YOUR TASK: Reproduce the listing in full. Omit the pictures.
=== TASK INPUTS ===
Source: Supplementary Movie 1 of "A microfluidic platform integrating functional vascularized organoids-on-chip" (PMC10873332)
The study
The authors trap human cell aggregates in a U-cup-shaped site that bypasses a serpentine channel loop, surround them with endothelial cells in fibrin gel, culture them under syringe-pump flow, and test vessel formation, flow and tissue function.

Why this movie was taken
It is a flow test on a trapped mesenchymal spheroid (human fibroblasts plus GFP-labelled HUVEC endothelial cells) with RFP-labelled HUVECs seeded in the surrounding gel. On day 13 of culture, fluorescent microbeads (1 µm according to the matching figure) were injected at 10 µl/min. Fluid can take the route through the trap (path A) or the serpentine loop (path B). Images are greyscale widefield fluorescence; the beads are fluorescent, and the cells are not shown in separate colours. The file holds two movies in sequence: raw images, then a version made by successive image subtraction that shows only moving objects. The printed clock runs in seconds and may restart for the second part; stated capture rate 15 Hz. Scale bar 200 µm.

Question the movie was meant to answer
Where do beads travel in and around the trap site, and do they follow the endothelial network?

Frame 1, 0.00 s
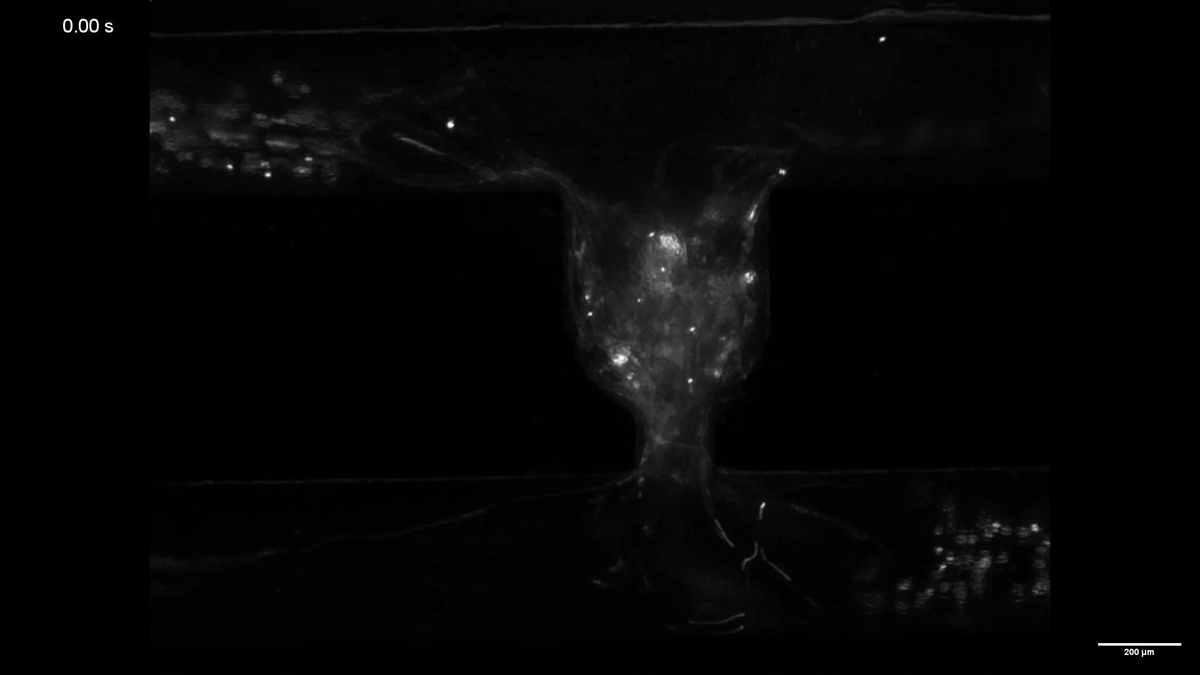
A trapped mesenchymal tissue sits across a shortcut between two limbs of a perfused channel, after 13 days in which fibroblasts and endothelial cells could remodel it together. In such co-cultures, fibroblasts secrete angiogenic factors and matrix and support endothelial cells as they sprout, join and hollow into tubes. Here the HUVECs inside the spheroid would have to connect with those in the surrounding fibrin to make a continuous path. Syringe-driven fluid divides between the tissue route and the serpentine loop according to their resistances, so beads, too large to cross intact endothelium readily, test whether open lumens carry flow.

The tissue fills the cup and narrows into the neck, and thin strands fan from the neck into the lower channel and from one shoulder of the cup into the upper one, suggesting that cells have grown beyond the trap. Beads appear already present: dense groups lie in both channels, and narrow curved and forked streaks below the neck fit beads moving along branching, confined paths during the exposure. Bright clumps within the cup may be lodged beads or bright cells. One frame cannot establish flow direction, or separate perfused vessels from gaps in the gel or along the wall.

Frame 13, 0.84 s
===
RESULT FOR THIS TASK:
Source: Supplementary Movie 1 of "A microfluidic platform integrating functional vascularized organoids-on-chip" (PMC10873332)
The study
The authors trap human cell aggregates in a U-cup-shaped site that bypasses a serpentine channel loop, surround them with endothelial cells in fibrin gel, culture them under syringe-pump flow, and test vessel formation, flow and tissue function.

Why this movie was taken
It is a flow test on a trapped mesenchymal spheroid (human fibroblasts plus GFP-labelled HUVEC endothelial cells) with RFP-labelled HUVECs seeded in the surrounding gel. On day 13 of culture, fluorescent microbeads (1 µm according to the matching figure) were injected at 10 µl/min. Fluid can take the route through the trap (path A) or the serpentine loop (path B). Images are greyscale widefield fluorescence; the beads are fluorescent, and the cells are not shown in separate colours. The file holds two movies in sequence: raw images, then a version made by successive image subtraction that shows only moving objects. The printed clock runs in seconds and may restart for the second part; stated capture rate 15 Hz. Scale bar 200 µm.

Question the movie was meant to answer
Where do beads travel in and around the trap site, and do they follow the endothelial network?

Frame 1, 0.00 s
A trapped mesenchymal tissue sits across a shortcut between two limbs of a perfused channel, after 13 days in which fibroblasts and endothelial cells could remodel it together. In such co-cultures, fibroblasts secrete angiogenic factors and matrix and support endothelial cells as they sprout, join and hollow into tubes. Here the HUVECs inside the spheroid would have to connect with those in the surrounding fibrin to make a continuous path. Syringe-driven fluid divides between the tissue route and the serpentine loop according to their resistances, so beads, too large to cross intact endothelium readily, test whether open lumens carry flow.

The tissue fills the cup and narrows into the neck, and thin strands fan from the neck into the lower channel and from one shoulder of the cup into the upper one, suggesting that cells have grown beyond the trap. Beads appear already present: dense groups lie in both channels, and narrow curved and forked streaks below the neck fit beads moving along branching, confined paths during the exposure. Bright clumps within the cup may be lodged beads or bright cells. One frame cannot establish flow direction, or separate perfused vessels from gaps in the gel or along the wall.

Frame 13, 0.84 s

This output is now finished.